In some ways big gains have occurred since 1997 with artemisinin combination therapy, or ACTs, and even the prototype malaria vaccine that is currently in clinical trials, and in other ways, it seems we’re in the same spot. One step forward, two steps back? Many countries on the path to malaria elimination are seeing prevalence numbers slowly increasing: indoor residual spraying of insecticide is effective, and yet governments cannot afford to keep it on steady rotation and once the chemicals wear off, transmission rates climb again; bed-nets are also effective however after numerous behavior studies, no one can pin down why people do not sleep under them; vector control and keeping bugs out of the home is also a moving target based on the mosquitos anopheles and time of the day it typically bites- could something as simple as a solid door be the solution for keeping mosquitos out?
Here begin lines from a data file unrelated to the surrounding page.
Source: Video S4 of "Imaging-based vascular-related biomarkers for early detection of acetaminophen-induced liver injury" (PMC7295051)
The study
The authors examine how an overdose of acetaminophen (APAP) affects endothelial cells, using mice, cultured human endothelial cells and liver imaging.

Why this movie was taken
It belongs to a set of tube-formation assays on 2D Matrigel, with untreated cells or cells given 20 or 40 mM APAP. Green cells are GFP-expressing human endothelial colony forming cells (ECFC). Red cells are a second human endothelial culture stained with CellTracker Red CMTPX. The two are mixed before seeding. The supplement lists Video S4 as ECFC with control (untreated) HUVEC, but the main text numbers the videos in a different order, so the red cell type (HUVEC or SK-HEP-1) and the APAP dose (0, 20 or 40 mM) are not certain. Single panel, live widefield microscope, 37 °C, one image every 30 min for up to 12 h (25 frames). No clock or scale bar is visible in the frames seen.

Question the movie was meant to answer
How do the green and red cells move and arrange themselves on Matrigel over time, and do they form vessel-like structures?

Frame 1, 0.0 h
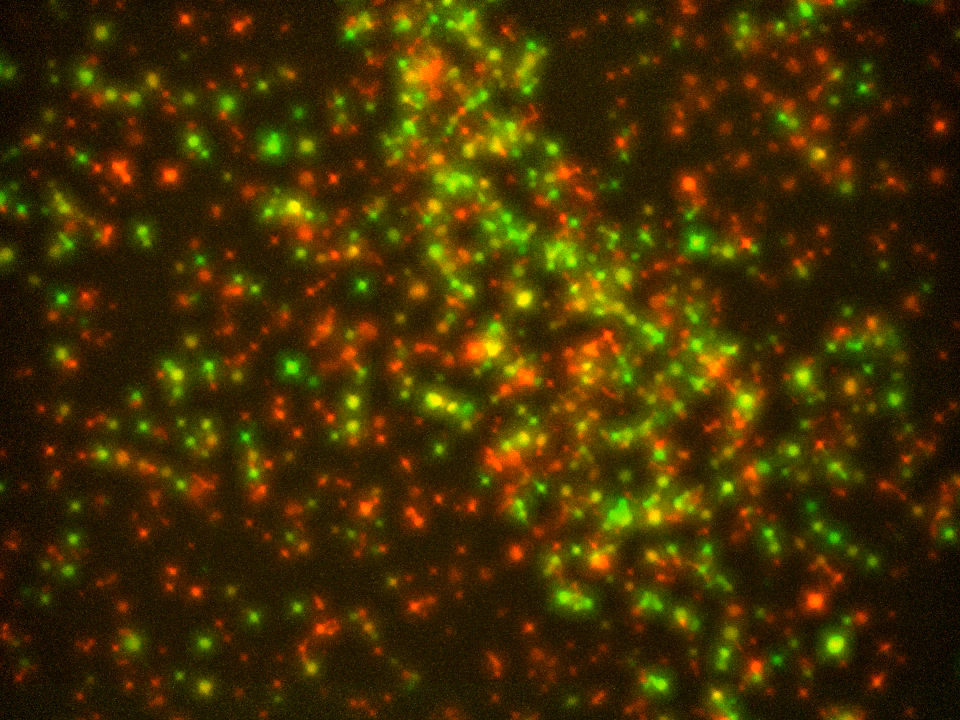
Two human cell populations have just been mixed on Matrigel, a basement-membrane gel rich in laminin and collagen IV: GFP-expressing ECFC, which are highly proliferative progenitors, and a second culture loaded with CellTracker CMTPX, either HUVEC or SK-HEP-1, a line often used as endothelial although one study found it CD31-negative and mesenchymal-like (PMC4206444). In other work on this matrix, contractile cells, endothelial ones included, drag the soft gel with them and condense within hours into cords enclosing cell-free meshes, but form only isolated clusters when seeded too sparsely (PMC6834294). Integrins and VE-cadherin probably provide the grip on gel and neighbours. The movie tests whether the two populations build such cords together and, if APAP is present, whether the drug impairs this; the dose is uncertain here.

At this point the cells are still close to their seeded state. Most are compact and rounded, as expected before spreading, and lie singly or in small clumps, with both labels intermingled rather than sorted. A few short chains of touching cells could be first contacts or chance settling. No closed mesh is evident. Cells are much denser in a broad band through the middle of the field, probably from uneven seeding, and neighbours there have less distance to bridge. Spots carrying both signals probably reflect overlapping cells or channel bleed-through, so they do not demonstrate fusion.

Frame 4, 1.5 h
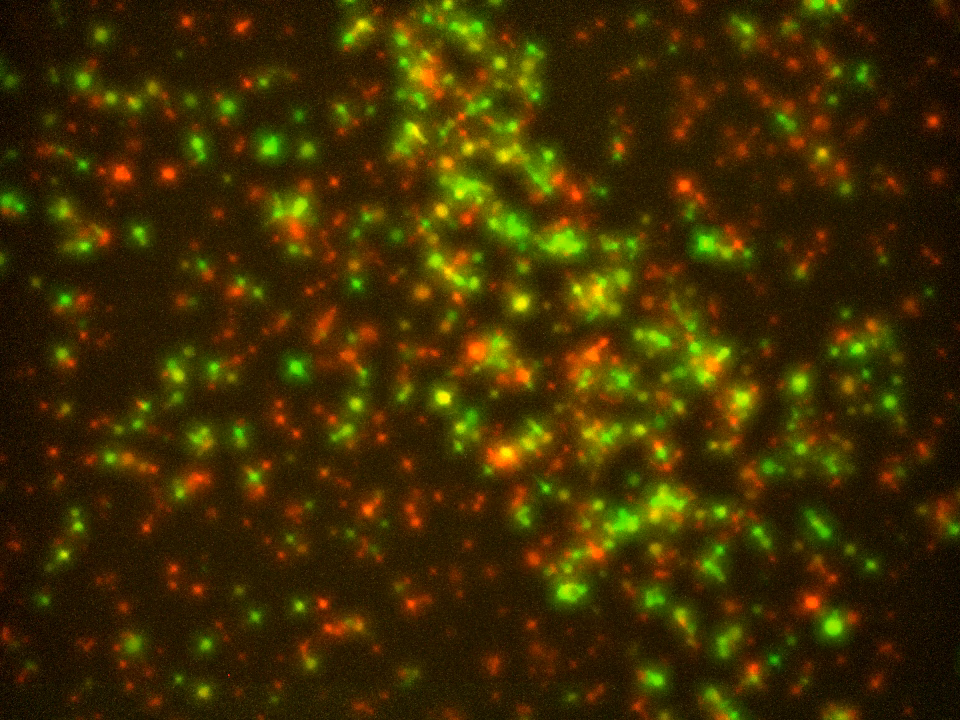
The endothelial cells in the dense band are pulling together into local clusters, the first stage of self-organisation on the gel. Loosely scattered neighbours have gathered into compact, mostly mixed groups by 1.0 h, with further tightening since, and the spaces between groups have emptied. Cells converge on nearby neighbours rather than drifting one way, so this is probably short-range traction: actomyosin pulling deforms the soft matrix and draws neighbours in, and new cell-cell adhesions then hold them. Active crawling could contribute.

The movement is slow and depends on company. Cells with many neighbours shift by about a third of a cell diameter per hour and those with few by about a fifth, with little difference between ECFC and CMTPX-labelled cells, which fits a range limit on that pull. In the sparse areas most cells of both labels stay small, rounded and nearly in place. A few GFP-positive ECFC have become spindle-shaped or put out thin processes, so at least some are spreading. The clusters are not yet joined by continuous cords, and the gaps are not closed meshes. Clumping could precede cords or reflect poor spreading; it does not by itself indicate APAP.

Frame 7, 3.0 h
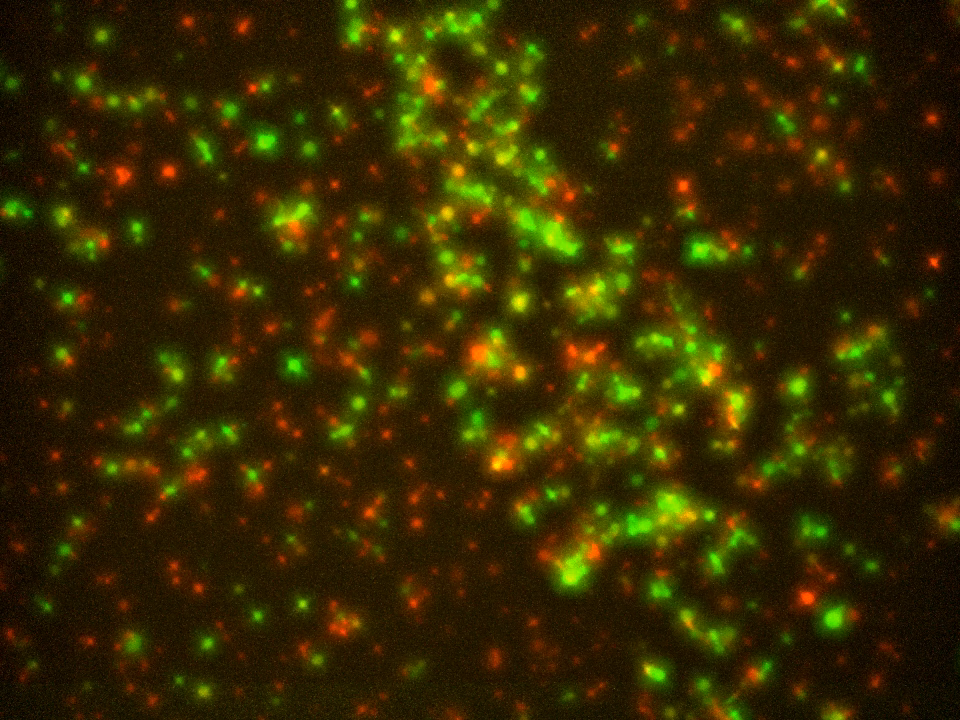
The endothelial clusters are now joining one another, moving from local clumping toward short multicellular cords. In the dense band, two neighbouring ECFC-rich clusters close the gap between them by 2.5 h and form one elongated aggregate. Below it, a clump draws up against a mixed group to make a thick oblique strand, and two smaller groups near the lower edge link into a short chain. Clusters probably bridge longer gaps than single cells because many cells pull on the gel together, while cadherin contacts keep each group intact; neither forces nor junctions are visible here.

At the top of the band, cells gather around a clearing space, a possible early mesh with an incomplete border. One bright doubly labelled spot at the left of the central space resolves by 2.5 h into a large ECFC with a small, dim CMTPX-labelled cell beside it, so it was an overlap and not a fused cell. GFP-positive ECFC dominate several of the joins, with CMTPX-labelled cells carried along or attached. Most sparse cells of both labels remain rounded and nearly stationary, so isolation or generally poor spreading explains their limited participation better than the identity of the CMTPX-labelled cells. The strands are still lumpy, without a connected network.

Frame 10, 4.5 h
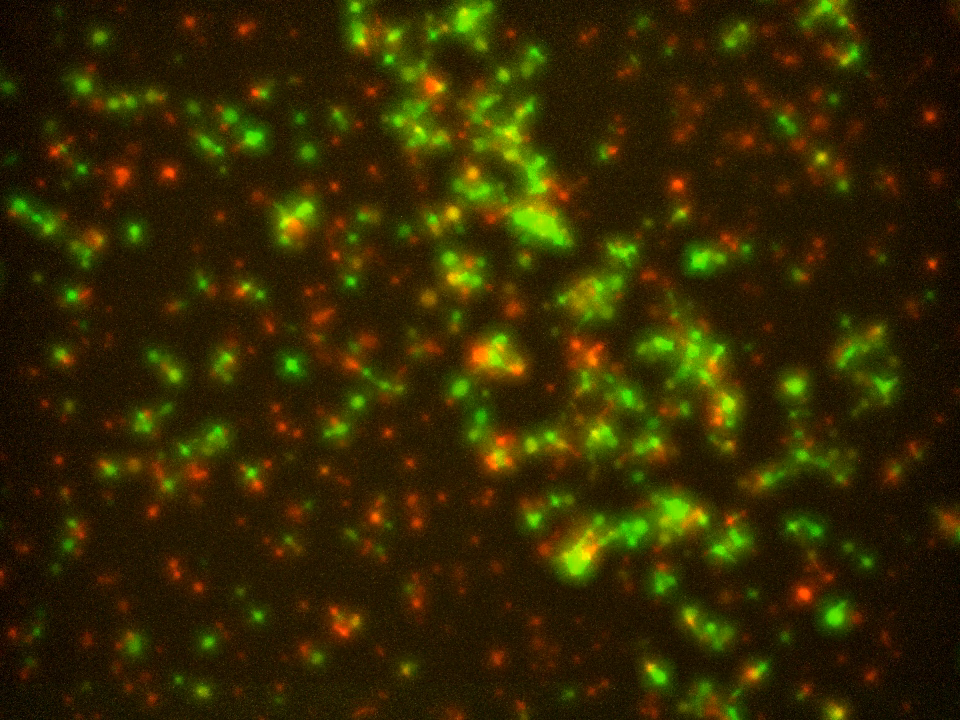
The endothelial cells are now mostly tightening connections made earlier and adding few new ones. The elongated ECFC-rich aggregate shortens into a dense mass, the mixed cluster below it draws a neighbouring round ECFC against its side while a small CMTPX-labelled cell stays at its edge, and the thick oblique strand becomes more continuous. This is what continued contraction would produce if cell-cell adhesion outweighs spreading.

Some cells do elongate: by 4.0 h ECFC near the left edge line up into a short strand, another left of the band becomes linked by a thin process to a neighbouring ECFC pair, and loose cells on the right draw into a slender branched cord. Mixed groups partly border a central empty space, but gaps remain.

The possible mesh at the top has opened instead of closing, as its upper cells retract into a clump, probably because local contraction broke weak contacts. Two isolated cells lose their GFP within a single 30 min step, one by 4.0 h and another below the band by 4.5 h, each leaving a CMTPX spot behind. Loss of cytosolic GFP accompanied lysis in astrocytes (PMC3008710), so these ECFC may have died, although detachment is possible. Most sparse cells still stay rounded.

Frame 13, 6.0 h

And what if your house is hot and you want to open the door? Of course, resistance to treatment and spraying is on the rise and something to be watched as many health care providers subscribe treatment based on symptoms and not diagnostic results. Rapid tests are present, and yet only can really detect symptomatic carriers. Much of the undertone of the conference is that new tools are necessary to combat malaria- and of course, this is what my organization is working on- however making something effective and affordable aside- integrating new tools into homes and primary care settings is not simple.
On top of seeing colleagues, listening to fantastic presentations, and giving a couple of talks myself, I really enjoyed being in Dakar. Dakar! It’s gorgeous- right on the water, the food is divine, and everything feels cosmopolitan. I’ve traveled throughout the country years ago as far north as the Mauritania Border and as far south as The Gambia- and I’m glad I know the reality of countryside. I’m glad I ate Yassa Poulet in an oversized bowl with my hands with the family who was hosting me, and I’m glad I understand the vastness of the dessert, the prayers of the people, and challenges it is to bring basic health care to remote locations.
Cumbersome logistics kept all conference goers real. The conference facility was an hour away from the city center so everyday we were picked up at our respective hotels at 7:30 in the morning and dropped back at our hotels as late as 8:30 pm. I got to stay at a posh hotel with an incredible pool. So every night (one of my #1 travel rules is to always bring a swim cap and goggles wherever I travel) I jumped into the outdoor pool in the pitch dark and swam laps. While the silence was deafening, my brain doesn’t move unless my body does and I needed the release at the end of the long days. A very cool visit.